Deuxième déclic : j’ai 18 ans, je fais mes études en France, à Lille. Je passe un soir d’hiver devant le théâtre Sébastopol et je vois une femme avec une poussette, à laquelle sont accrochés des sacs de course et elle porte un pack de 6 litres d’eau à bout de bras. C’est ça, être une femme en Occident ? S’occuper de tout, toute seule, tout porter, n’être aidée par personne ? Jamais je ne veux vivre comme ça. Et je ne comprends pas qu’on fasse faire des études à des femmes, en leur promettant qu’elles vont faire carrière, pour ensuite les soumettre à tant de pression pour être une bonne mère et une bonne ménagère.
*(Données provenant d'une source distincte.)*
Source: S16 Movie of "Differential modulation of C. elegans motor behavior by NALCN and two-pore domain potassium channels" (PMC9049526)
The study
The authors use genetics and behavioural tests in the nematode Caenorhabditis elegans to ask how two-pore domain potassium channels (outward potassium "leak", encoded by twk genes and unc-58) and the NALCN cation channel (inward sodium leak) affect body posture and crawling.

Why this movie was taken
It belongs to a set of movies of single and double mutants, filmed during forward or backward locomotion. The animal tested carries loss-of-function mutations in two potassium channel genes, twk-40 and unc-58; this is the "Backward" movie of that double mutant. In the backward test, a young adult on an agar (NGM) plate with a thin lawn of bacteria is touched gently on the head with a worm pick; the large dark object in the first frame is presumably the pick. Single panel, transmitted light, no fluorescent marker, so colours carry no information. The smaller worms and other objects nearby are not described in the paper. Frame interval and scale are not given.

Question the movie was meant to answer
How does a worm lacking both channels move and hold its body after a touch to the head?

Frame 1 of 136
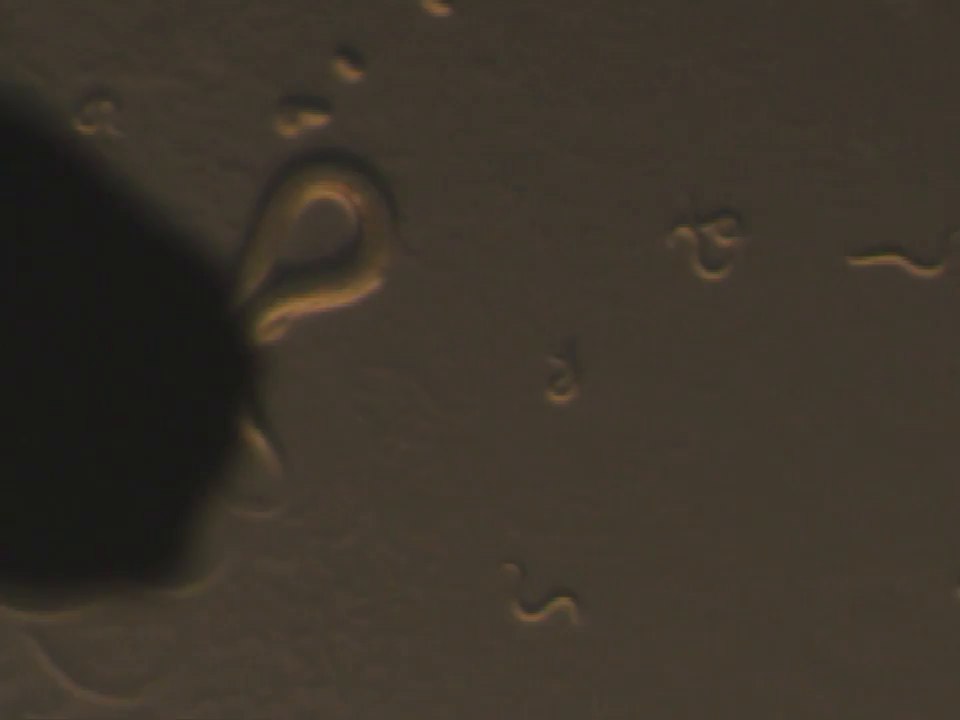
The system is a crawling circuit in a young adult *C. elegans*: touch neurons in the anterior body, command interneurons, motor neurons and body-wall muscle. In wild-type worms, gentle head touch activates ALM and AVM, which recruit backward command interneurons, chiefly AVA and AVD. These drive the cholinergic A-type motor neurons, and muscle contracts on one side while GABAergic D-type neurons relax the other, so a shallow wave travels from tail to head. Potassium leak through TWK channels holds excitable cells near rest, opposing NALCN's depolarizing sodium leak. Without TWK-40 and UNC-58, the expectation is over-excitable cells and perhaps deeper bends, though UNC-58's contribution is less predictable.

The adult is already strongly bent: its midbody folds into a teardrop loop, bringing distant body regions close together beside the pick. Muscle on the inner side is probably shortened far beyond a normal crawling bend, but contact with the pick could add to the fold. The pick hides part of the body, so I cannot yet assign head and tail; a tapered piece emerging farther along the pick may be this animal's other end or another worm. One still frame shows posture, not reversal. The small worms nearby, several also curled, are probably larvae of unstated genotype.

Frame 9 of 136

Ca n’a pas de sens ! Dans ces conditions-là, je ne me vois pas fonder une famille. Alors, parce que je veux une vie pleine, m’épanouir dans le travail et avoir des enfants, je décide à 22 ans de rentrer à Dakar.

Et là, troisième déclic : dans mon autre pays, je n’arrive pas à entrer dans les cases. Je travaille dans des multinationales mais, à chaque fois, quelque chose dans ma manière d’être ne va pas. Je dois jouer la comédie pour exister et pour faire valoir mes compétences. Je passe plus de temps à faire de la politique qu’à faire mon travail. Ca ne me va pas. Alors, à un moment, je décide de créer ma boîte. Je ne viens pas du tout du monde de l’entrepreneuriat : mes parents étaient des intellectuels, de ceux qui portent des lunettes, lisent des livres et te disent « fais ce qui t’intéresse, pas du business ! ». Mais moi, le business, c’est ce qui m’intéresse. Je suis fière d’avoir osé sauter ce pas de l’entrepreneuriat, car j’ai en quelque sorte creusé le sillon pour mon frère qui a créé la laiterie du berger et pour ma sœur qui est aujourd’hui devenue mon associée.

Et puis le 4è déclic, c’est maintenant, dans ma vie de femme approchant la cinquantaine. Une femme qui pendant des années a vécu dans la vitesse, dans l’agitation, la tempête…  Et le vent s’arrête. Je suis bien dans cette accalmie. Je prends le temps. Je savoure la maturité. C’est une vraie libération, aussi !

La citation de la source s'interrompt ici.